‘Banco Central tem que mostrar quem manda’

    Por Eduardo Campos | De Brasília

    Em algum momento ocorrerá uma inevitável correção para cima na cotação do dólar, com alta probabilidade de se transformar numa traumática “parada súbita”. A pressão desse ajuste vai trazer de volta a inflação e exigir nova elevação da taxa Selic. Se for um ajuste súbito, haverá também uma freada no crescimento.

    A avaliação foi feita em junho de 2011, pelo ex-presidente do Banco Central (BC) e atual sócio da consultoria Macrométrica, Francisco Lopes, em artigo para uma série especial do Valor sobre câmbio, juros e inflação.

    No artigo intitulado “Sobre risco cambial, besouros e borboletas”, Lopes criticou a forma de construção das reservas internacionais e apontou a formação de uma autêntica “bolha especulativa” nas reservas que poderia estourar entre 2013 e 2105 com graves consequências.

    Passados mais de dois anos do artigo, Lopes aponta que o momento atual não é exatamente aquele previsto por ele, mas pondera que a avaliação feita em 2011 serve de pano de fundo para a problemática atual.

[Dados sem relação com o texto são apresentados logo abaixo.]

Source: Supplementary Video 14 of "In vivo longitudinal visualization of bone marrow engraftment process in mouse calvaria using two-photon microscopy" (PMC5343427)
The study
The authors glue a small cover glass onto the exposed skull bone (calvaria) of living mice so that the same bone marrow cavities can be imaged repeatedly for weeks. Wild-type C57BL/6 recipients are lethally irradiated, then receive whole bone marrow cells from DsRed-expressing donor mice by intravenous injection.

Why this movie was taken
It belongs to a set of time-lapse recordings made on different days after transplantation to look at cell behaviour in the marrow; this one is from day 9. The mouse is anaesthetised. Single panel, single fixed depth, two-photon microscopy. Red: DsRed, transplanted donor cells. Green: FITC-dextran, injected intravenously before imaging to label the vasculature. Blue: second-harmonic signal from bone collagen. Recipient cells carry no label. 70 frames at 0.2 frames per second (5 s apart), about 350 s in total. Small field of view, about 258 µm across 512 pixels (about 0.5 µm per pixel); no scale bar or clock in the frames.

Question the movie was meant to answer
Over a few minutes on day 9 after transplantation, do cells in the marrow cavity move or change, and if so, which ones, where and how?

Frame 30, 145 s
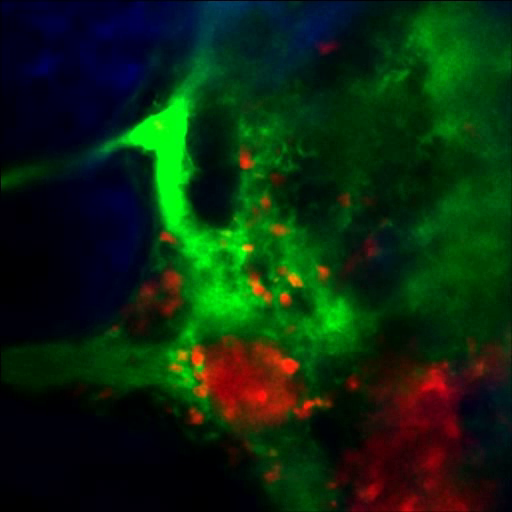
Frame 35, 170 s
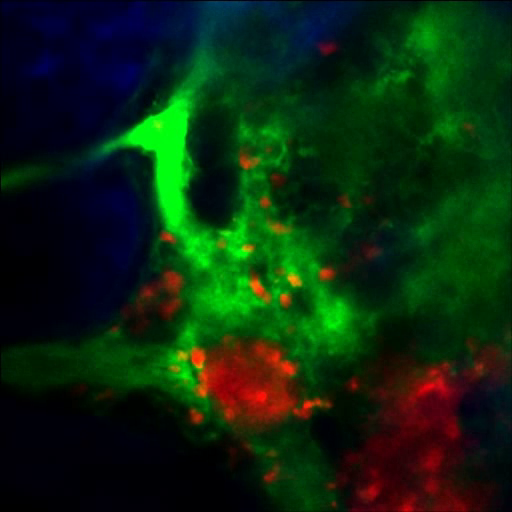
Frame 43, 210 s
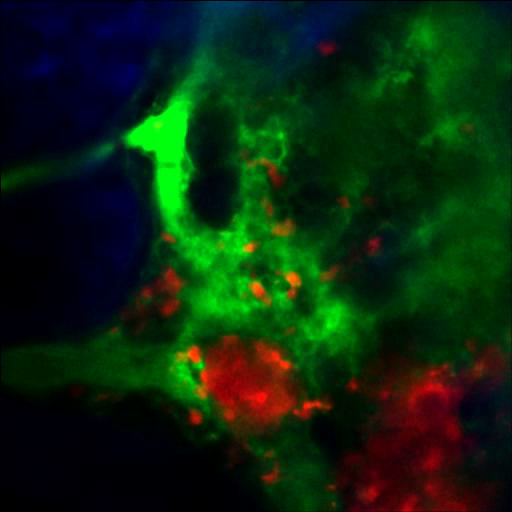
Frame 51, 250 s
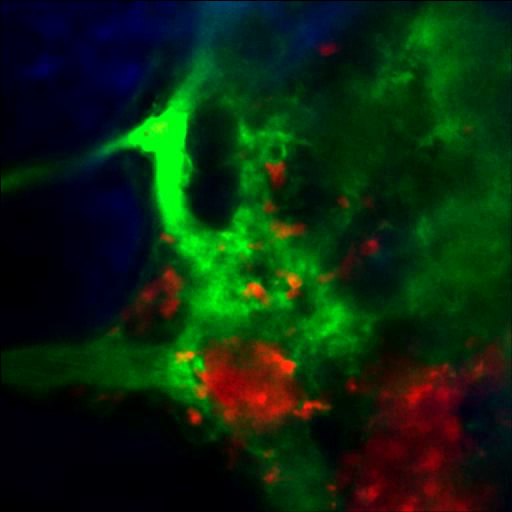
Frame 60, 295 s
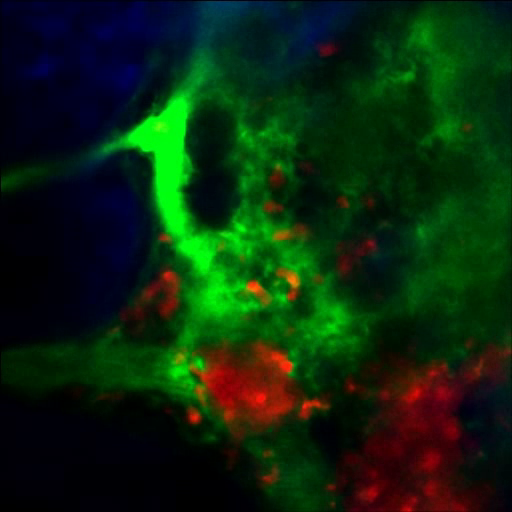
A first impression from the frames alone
One donor cell pours along a curved path to dock beside a resident donor cell. Seen: a cell beside the oval sends out a lobe at about 155–160 s, becomes a curved strand by 195–210 s, and its signal ends about 15 µm away as a wedge against a dimmer donor cell by 235–250 s. Inference: amoeboid migration with cell contact at the end, while most neighbours only reshape. Why this cell moves, and whether the resident attracts it, is unexplained.

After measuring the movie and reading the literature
Donor cell squeezes past another donor cell
In a mouse's bone marrow nine days after transplant, one donor cell thins into a curved strand, moves about 15 µm through the tissue in under two minutes and meets a dimmer donor cell, but most of the added signal is gone from that spot within about a minute and a half, so it probably did not settle there.

What cannot be tested comes first: with one colour, one plane and one event, these data cannot show which cell left after the contact, what type it was, or whether the resident attracted it.

One donor cell (1 of 1 event, one mouse) in the leaky stroma beside the dark oval thins into a curved strand and reassembles about 15 µm away. The pixels support this. A lobe appears at 135-150 s, its edge advances steadily, and at 200 s it meets a dimmer donor cell. Along the curve the signal's centre moves at about 16 µm/min. The start loses about 33 units of red signal and the far end gains about 29, while a tail retracts behind. Bone and local marrow barely shift in that period. Against a strict one-plane account, the summed signal nearly doubles before the move and dips by a third during it, so the cell also moves or spreads in depth.

The docking does not hold well. Contact lasts from 200 s to about 300 s, and the far signal stays high for only about 55 s before falling from 35.0 to 9.7 by frame 63, leaving a cell of similar brightness where the resident sat. A faint process leaves the wedge from frame 52 and a dim object moves on to the right. Departure is the likeliest reading, about 65%. Against it, the moving object carries at most about a quarter of the visitor's signal, the remaining cell later brightens to nearly three times the resident's first level, and a small tissue shift coincides with the start of the loss. A partial stay or a change of places remains open.

The strand skirts a dextran-rimmed round cell, so squeezing round an obstacle is a fair inference. Neutrophils are known to follow paths of least resistance between stromal cells, and transplanted progenitors change shape while moving. Neighbours also shift. None of four other time-lapse movies shows a clear counterpart, but they are poorly suited to show one.

The nearest known result is the source paper itself. Fig. 4b arrow 1 marks this cell's lobe, strand and wedge, and the text reports migration with shape change. What is left is the contact and its aftermath, and a 300 s arrow that seems, by eye, to sit on the resident. The finding is real, already in the paper, and ordinary in kind.

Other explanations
(1) Different cells entering and leaving one plane: against, the edge advances steadily, the strand is connected and gain nearly matches loss; for, the total varies nearly two-fold and there is one plane. About 8%.
(2) In-plane drift: bone 0.1 px or less and resident fixed while the cell moves about 29 px. About 1% for the passage. For the later loss of signal, a small tissue shift (0.75 to 1.75 px, frames 49-52) coincides, so a focus change may contribute; about 10%.
(3) Lasting or partial stay, or the two cells changing places: the far cell ends at about 16-17 units against 6 before contact. About 25%.
(4) Attraction or signalling by the resident: untested, one event. Under 5%.
(5) Transfer of cytoplasm or fusion: most signal leaves again by frame 63. About 2%.
(6) Passive carriage by flow: extending tip and retracting rear argue against it. About 4%.

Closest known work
Nearest: PMC5343427 (source, opened): the same cell and event, migration with shape change. Left as new: only the contact with the dim cell, the later loss of signal, and a possible slip in the 300 s arrow.
PMC5669471 (opened, passages): DsRed/H2B-GFP donor cells in mouse calvaria, day 3, 6-min intervals; two cells migrate in a vascular sinus towards a cluster. Differs: intravascular, coarser in time.
PMC4649139 (opened, passages): transplanted HSPCs change shape while moving and round up when stopped. Differs: purified cells, hours of tracking, to day 6.
PMC9038224 (opened, passages): review; neutrophils follow paths of least resistance between stromal cells. General, not this setting.
PMC11466647 (opened, passages): marrow B-lineage cells at a mean 3.6-3.8 µm/min, sampled every 30 s over an hour, so not directly comparable with a short burst here.
PMC12307229 (abstract only): leukocytes push open a path in dense tissue.

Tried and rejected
Drift, splice and saturation: rejected as causes of the passage. The half-threshold 'tip' along the kymograph failed because it picked up the resident; replaced by the connected object's edge. Two of the four control boxes in a check were empty and the third declined by about half (15.1 to about 8), so only the large cluster serves as control. Resident centroids for frames 1-17 in a check are contaminated by the cell below and were not used. The cross-movie 'changing red pixels' fraction was not used: day 4 has only 817 red pixels and scored highest (0.89). Search for neutrophil speed in marrow gave no usable open paper. My first draft said contact lasted under a minute; contact in fact runs from 200 s to about 300 s, with the bulk present for about 55 s. 'Most neighbours only reshape' is too strong, but I did not count movers.

    Como as reservas foram construídas, em grande parte, com dívida, diz Lopes, elas estão sujeitas aos financiadores demandarem seu dinheiro de volta. “É uma contingência que tem de ser contemplada. A grande atração para a entrada de dinheiro foi o diferencial de juros interno e externo e um ambiente de muita liquidez internacional. Esse é o cenário que pode mudar”, afirma.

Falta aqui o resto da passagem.